La errata como memoria histórica
Cuando los archivos omiten a las mujeres, la errata no es un vacío. Es un testimonio activo de exclusión. Giselfust lo convierte en punto de partida para nuevas lecturas del arte español del siglo XX.
¿Qué relación tiene el error con la crítica del arte contemporáneo?
En Arte parece, plátano es, Laura Revuelta analiza cómo el arte se ha convertido en mercancía turística y símbolo de poder urbano. El error aparece aquí como contrapunto: las obras que se resisten a la mercantilización —como el plátano de Cattelan— funcionan precisamente por su ambigüedad deliberada, su capacidad de generar confusión y debate.
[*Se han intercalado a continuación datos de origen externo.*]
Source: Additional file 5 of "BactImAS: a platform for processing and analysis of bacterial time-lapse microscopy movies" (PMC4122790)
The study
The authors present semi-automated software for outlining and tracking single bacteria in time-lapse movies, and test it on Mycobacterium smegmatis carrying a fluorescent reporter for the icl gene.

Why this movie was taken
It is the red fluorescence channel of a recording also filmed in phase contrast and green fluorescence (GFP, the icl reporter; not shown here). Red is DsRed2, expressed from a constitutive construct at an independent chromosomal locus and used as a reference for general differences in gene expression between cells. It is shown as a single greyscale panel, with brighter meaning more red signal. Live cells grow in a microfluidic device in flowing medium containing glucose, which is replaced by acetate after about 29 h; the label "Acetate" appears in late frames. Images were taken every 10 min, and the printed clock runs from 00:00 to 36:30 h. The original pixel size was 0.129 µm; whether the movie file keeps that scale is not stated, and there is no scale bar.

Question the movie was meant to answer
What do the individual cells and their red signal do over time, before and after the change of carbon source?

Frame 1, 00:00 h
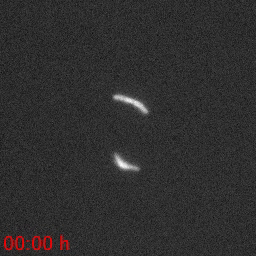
Two founder cells of *Mycobacterium smegmatis* sit apart in the flow chamber, with glucose medium supplying carbon and energy. In other work, mycobacteria elongate by inserting new wall at their poles, usually faster at the old pole, and then divide by a septum that often lies off-centre, so sisters can differ in size and growth. Each cell also makes DsRed2 constitutively. Because this protein is stable and slow to mature, its brightness reflects the balance between synthesis and dilution by growth, not instantaneous promoter activity.

The experiment will later replace glucose with acetate. Acetate enters metabolism as acetyl-CoA, and cells need isocitrate lyase, the icl product, to run the glyoxylate shunt and build biomass without losing that carbon as CO2. The GFP reporter follows icl; DsRed2 shows whether expression changes more generally.

Both cells already hold clear DsRed2 signal, so both have been expressing it before filming. It fills the upper, gently curved rod almost evenly, as expected for a soluble cytoplasmic protein. The lower cell is sharply bent and brightest at the bend, probably because it is thicker or tilted there, though two sisters hinged at a recent division site are possible. Growth cannot be judged from one frame.

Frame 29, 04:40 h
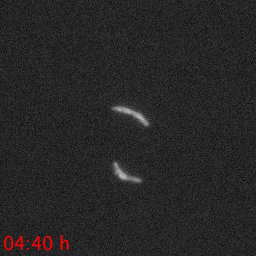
Both founders are still alive to the extent that they are slowly lengthening, but they are growing far below their capacity. The upper gains about 8% and the lower about 12% in 4 h 40 min, nearly all of it after the first two hours, and neither visibly divides. *M. smegmatis* in rich medium typically doubles in about 3 h, so these cells are probably in lag, rebuilding ribosomes and wall-synthesis machinery after loading or adjusting to the chamber.

DsRed2 falls gradually in both cells, by roughly a quarter to a third, more than this little growth could dilute it. Because the protein is stable, breakdown is an unlikely main cause; repeated exposure probably bleaches it faster than slow cells replace it, although reduced illumination, suggested by a slightly darker background, could contribute.

The lower cell keeps its bend, still brightest there, with no dark gap to mark a septum, so one bent cell and two attached sisters both remain possible. The two cells shift together, which is stage drift, as mycobacteria lack flagella.

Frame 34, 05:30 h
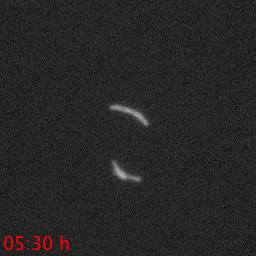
Both founders keep creeping forward in growth, with no division visible. Once stage drift is removed, the two ends of the upper rod move outward by similar small amounts, together a few percent of its length in 50 min, which suggests that both poles insert wall. In other work mycobacteria elongate preferentially from the old pole (PMC5871693), but no such bias shows here, and one frame pair could not say which pole is older. The pace is faster than the average so far, perhaps an early sign of the lag easing, but still well below this species' usual rate.

The lower cell lengthens by a similar fraction within error. Its thick, bright arm still narrows abruptly into the thinner one, which keeps two attached sisters possible, but its outline varies with focus and no gap opens, so no division can be called.

DsRed2 continues its slow dimming in both cells. The change is small enough for focus to contribute, so it gives no evidence of changed expression.

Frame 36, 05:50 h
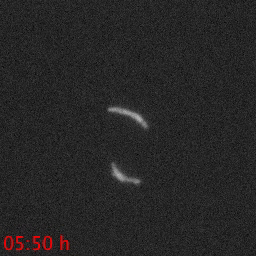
Both founders probably keep extending, but 20 min is too short to compare them. Set against the frames on either side, both ends of the upper founder move outward by about the same amount once stage drift is removed, so there is no sign of growth at only one pole. The lower founder also lengthens slowly over the surrounding hour, by a similar fraction. Both cells therefore seem to be leaving lag together, though still slowly. The lower cell's thick arm still narrows into the thinner one without a gap, so one bent cell and two attached sisters both remain possible.

At 05:40 both cells briefly spread into faint discs, which is lost focus rather than lysis, because both return with their shape and DsRed2 intact. DsRed2 is essentially unchanged, so both envelopes are still holding their cytoplasm and nothing points to altered expression.

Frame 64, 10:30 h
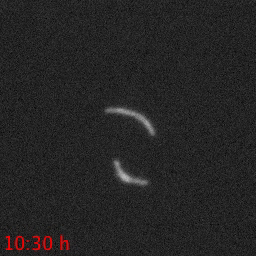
Both founders grow clearly at first, then begin to part. The upper cell lengthens by about 30% in 4 h 40 min, against roughly 8% over the first such stretch, and it is fastest at the end. The lower gains about 20%, nearly all before 09:20, and then slows. Both remain well short of this species' usual 3 h doubling, so they are probably still rebuilding biosynthetic capacity.

After allowing for drift, both ends of each cell move outward, so both poles probably insert wall. No separation is visible in DsRed2: a faint mid-cell dip in the upper cell does not persist, and a septum could form without showing in this cytoplasmic signal. In the phase-contrast movie of the same field the authors outline the upper founder as two cells by 09:50. The lower cell's outer bend repeatedly shows a slight shoulder, modestly favouring two hinged sisters over one bent cell.

DsRed2 stops falling. In the upper cell it holds despite the added volume, so synthesis now offsets dilution and bleaching. In the lower cell it reaches its minimum near 08:00 and then climbs by about a quarter as lengthening slows, as expected if a stable protein is still made but less diluted.

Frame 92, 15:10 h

El arte que ‘falla’ en ser fácilmente clasificable se vuelve políticamente peligroso. Y por eso, necesario.
El error como estrategia curatorial
Revuelta muestra cómo las exposiciones que aceptan la incoherencia, la superposición temporal y la falta de narrativa lineal generan experiencias más inclusivas y menos jerárquicas.
¿Qué marco legal y económico afecta a la valoración del error?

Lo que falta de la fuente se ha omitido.